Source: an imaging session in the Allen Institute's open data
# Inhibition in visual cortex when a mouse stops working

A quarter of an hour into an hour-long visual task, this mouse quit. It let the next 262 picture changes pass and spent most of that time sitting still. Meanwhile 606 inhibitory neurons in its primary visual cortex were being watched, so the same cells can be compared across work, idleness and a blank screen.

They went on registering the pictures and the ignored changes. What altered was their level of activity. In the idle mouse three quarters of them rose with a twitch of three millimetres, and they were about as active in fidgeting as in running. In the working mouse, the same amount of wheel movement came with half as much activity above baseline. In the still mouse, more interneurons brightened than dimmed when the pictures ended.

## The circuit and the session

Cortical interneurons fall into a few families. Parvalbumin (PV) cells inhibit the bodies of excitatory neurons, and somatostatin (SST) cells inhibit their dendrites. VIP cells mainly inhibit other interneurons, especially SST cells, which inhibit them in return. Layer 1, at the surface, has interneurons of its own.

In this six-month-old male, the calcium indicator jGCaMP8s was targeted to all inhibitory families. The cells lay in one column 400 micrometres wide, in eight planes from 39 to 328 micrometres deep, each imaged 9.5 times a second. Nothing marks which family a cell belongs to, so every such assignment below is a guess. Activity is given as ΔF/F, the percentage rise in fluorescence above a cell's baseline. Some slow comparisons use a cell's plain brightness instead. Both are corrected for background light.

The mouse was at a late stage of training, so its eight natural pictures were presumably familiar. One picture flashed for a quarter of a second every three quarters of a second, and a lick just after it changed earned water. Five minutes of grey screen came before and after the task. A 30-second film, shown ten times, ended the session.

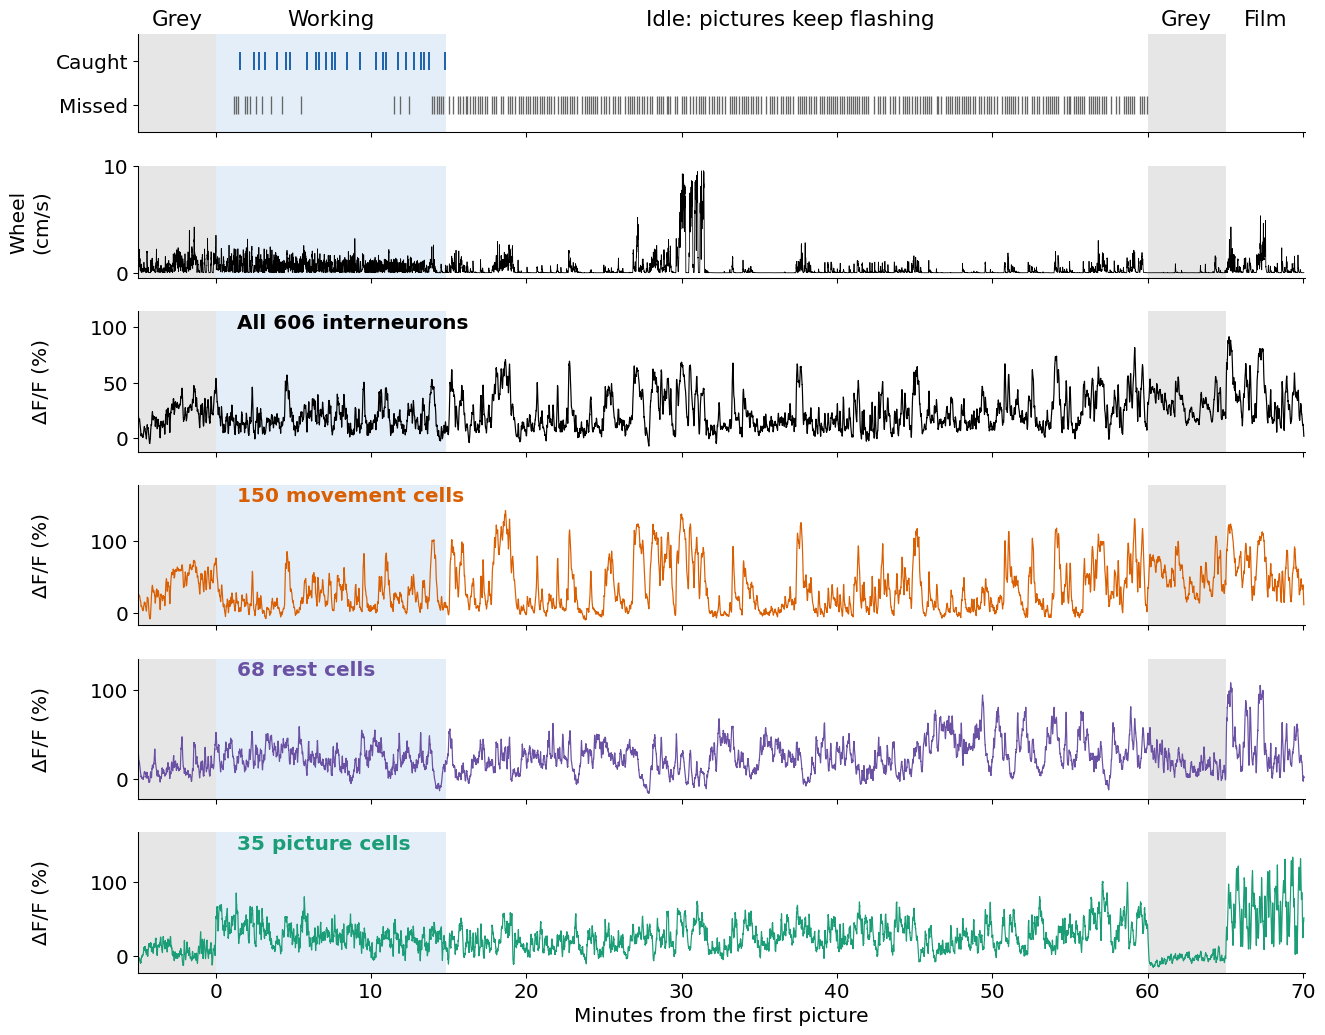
While working (blue band), the mouse caught 25 of 45 changes, or 56%, against a 19% rate of licking at comparable repeats. It was impulsive, spoiling 129 trials with early licks, and it jolted its running wheel with every bout of licking. Its last reward came at 14.8 minutes and its last lick at 17. It ran faster than 5 cm/s for only 51 seconds in the whole session. The three coloured traces show groups of cells introduced below.

## Most of the inhibitory network rises with a twitch

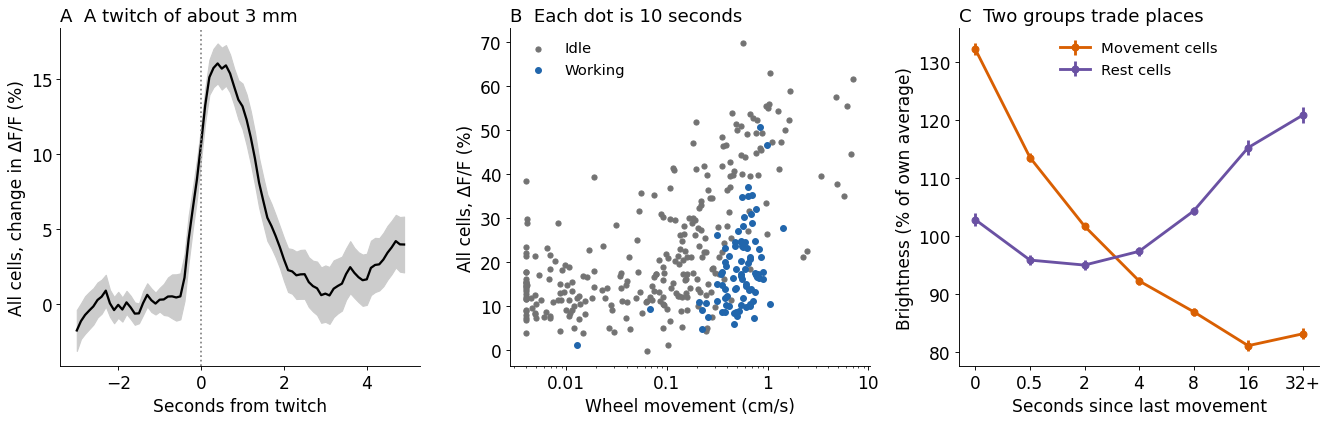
The idle mouse made 34 isolated twitches, each lasting under a second and shifting the wheel by a median of 2.6 mm. The interneurons rose with 33 of them. Their average peaked at 16% ΔF/F about half a second after the twitch began and had mostly subsided by two seconds (panel A). The rise began a third of a second before the wheel jerked, so the twitch probably marks the event rather than triggers it. Some 77% of cells rose more than they did at random still moments, and fewer than 1% fell. A repeated picture, for comparison, swung the resting population by only 4.5%.

The effect levelled off once movement was sustained. The population averaged 14% ΔF/F in stillness, 46% during back-and-forth fidgeting at about 1 cm/s, and 49% during running at 7 cm/s. One shared fluctuation carried 38% of the cells' second-to-second variance, and 96% of cells followed it in the same direction. The wheel's recent history predicted 45% of the variance in average activity in held-out stretches of the idle period.

Shaking of the brain is an unlikely explanation. It should push some cells into focus and others out, whereas these cells brightened almost without exception and stayed bright after the wheel stopped.

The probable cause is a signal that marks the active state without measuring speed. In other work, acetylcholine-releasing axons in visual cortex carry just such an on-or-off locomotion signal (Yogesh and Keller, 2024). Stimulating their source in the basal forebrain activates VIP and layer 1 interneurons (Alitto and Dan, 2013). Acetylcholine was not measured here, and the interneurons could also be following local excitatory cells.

# Exercise directions:
Repeat the listing in full and to the letter, excluding every image.

# Answer space:
Source: an imaging session in the Allen Institute's open data
# Inhibition in visual cortex when a mouse stops working

A quarter of an hour into an hour-long visual task, this mouse quit. It let the next 262 picture changes pass and spent most of that time sitting still. Meanwhile 606 inhibitory neurons in its primary visual cortex were being watched, so the same cells can be compared across work, idleness and a blank screen.

They went on registering the pictures and the ignored changes. What altered was their level of activity. In the idle mouse three quarters of them rose with a twitch of three millimetres, and they were about as active in fidgeting as in running. In the working mouse, the same amount of wheel movement came with half as much activity above baseline. In the still mouse, more interneurons brightened than dimmed when the pictures ended.

## The circuit and the session

Cortical interneurons fall into a few families. Parvalbumin (PV) cells inhibit the bodies of excitatory neurons, and somatostatin (SST) cells inhibit their dendrites. VIP cells mainly inhibit other interneurons, especially SST cells, which inhibit them in return. Layer 1, at the surface, has interneurons of its own.

In this six-month-old male, the calcium indicator jGCaMP8s was targeted to all inhibitory families. The cells lay in one column 400 micrometres wide, in eight planes from 39 to 328 micrometres deep, each imaged 9.5 times a second. Nothing marks which family a cell belongs to, so every such assignment below is a guess. Activity is given as ΔF/F, the percentage rise in fluorescence above a cell's baseline. Some slow comparisons use a cell's plain brightness instead. Both are corrected for background light.

The mouse was at a late stage of training, so its eight natural pictures were presumably familiar. One picture flashed for a quarter of a second every three quarters of a second, and a lick just after it changed earned water. Five minutes of grey screen came before and after the task. A 30-second film, shown ten times, ended the session.

While working (blue band), the mouse caught 25 of 45 changes, or 56%, against a 19% rate of licking at comparable repeats. It was impulsive, spoiling 129 trials with early licks, and it jolted its running wheel with every bout of licking. Its last reward came at 14.8 minutes and its last lick at 17. It ran faster than 5 cm/s for only 51 seconds in the whole session. The three coloured traces show groups of cells introduced below.

## Most of the inhibitory network rises with a twitch

The idle mouse made 34 isolated twitches, each lasting under a second and shifting the wheel by a median of 2.6 mm. The interneurons rose with 33 of them. Their average peaked at 16% ΔF/F about half a second after the twitch began and had mostly subsided by two seconds (panel A). The rise began a third of a second before the wheel jerked, so the twitch probably marks the event rather than triggers it. Some 77% of cells rose more than they did at random still moments, and fewer than 1% fell. A repeated picture, for comparison, swung the resting population by only 4.5%.

The effect levelled off once movement was sustained. The population averaged 14% ΔF/F in stillness, 46% during back-and-forth fidgeting at about 1 cm/s, and 49% during running at 7 cm/s. One shared fluctuation carried 38% of the cells' second-to-second variance, and 96% of cells followed it in the same direction. The wheel's recent history predicted 45% of the variance in average activity in held-out stretches of the idle period.

Shaking of the brain is an unlikely explanation. It should push some cells into focus and others out, whereas these cells brightened almost without exception and stayed bright after the wheel stopped.

The probable cause is a signal that marks the active state without measuring speed. In other work, acetylcholine-releasing axons in visual cortex carry just such an on-or-off locomotion signal (Yogesh and Keller, 2024). Stimulating their source in the basal forebrain activates VIP and layer 1 interneurons (Alitto and Dan, 2013). Acetylcholine was not measured here, and the interneurons could also be following local excitatory cells.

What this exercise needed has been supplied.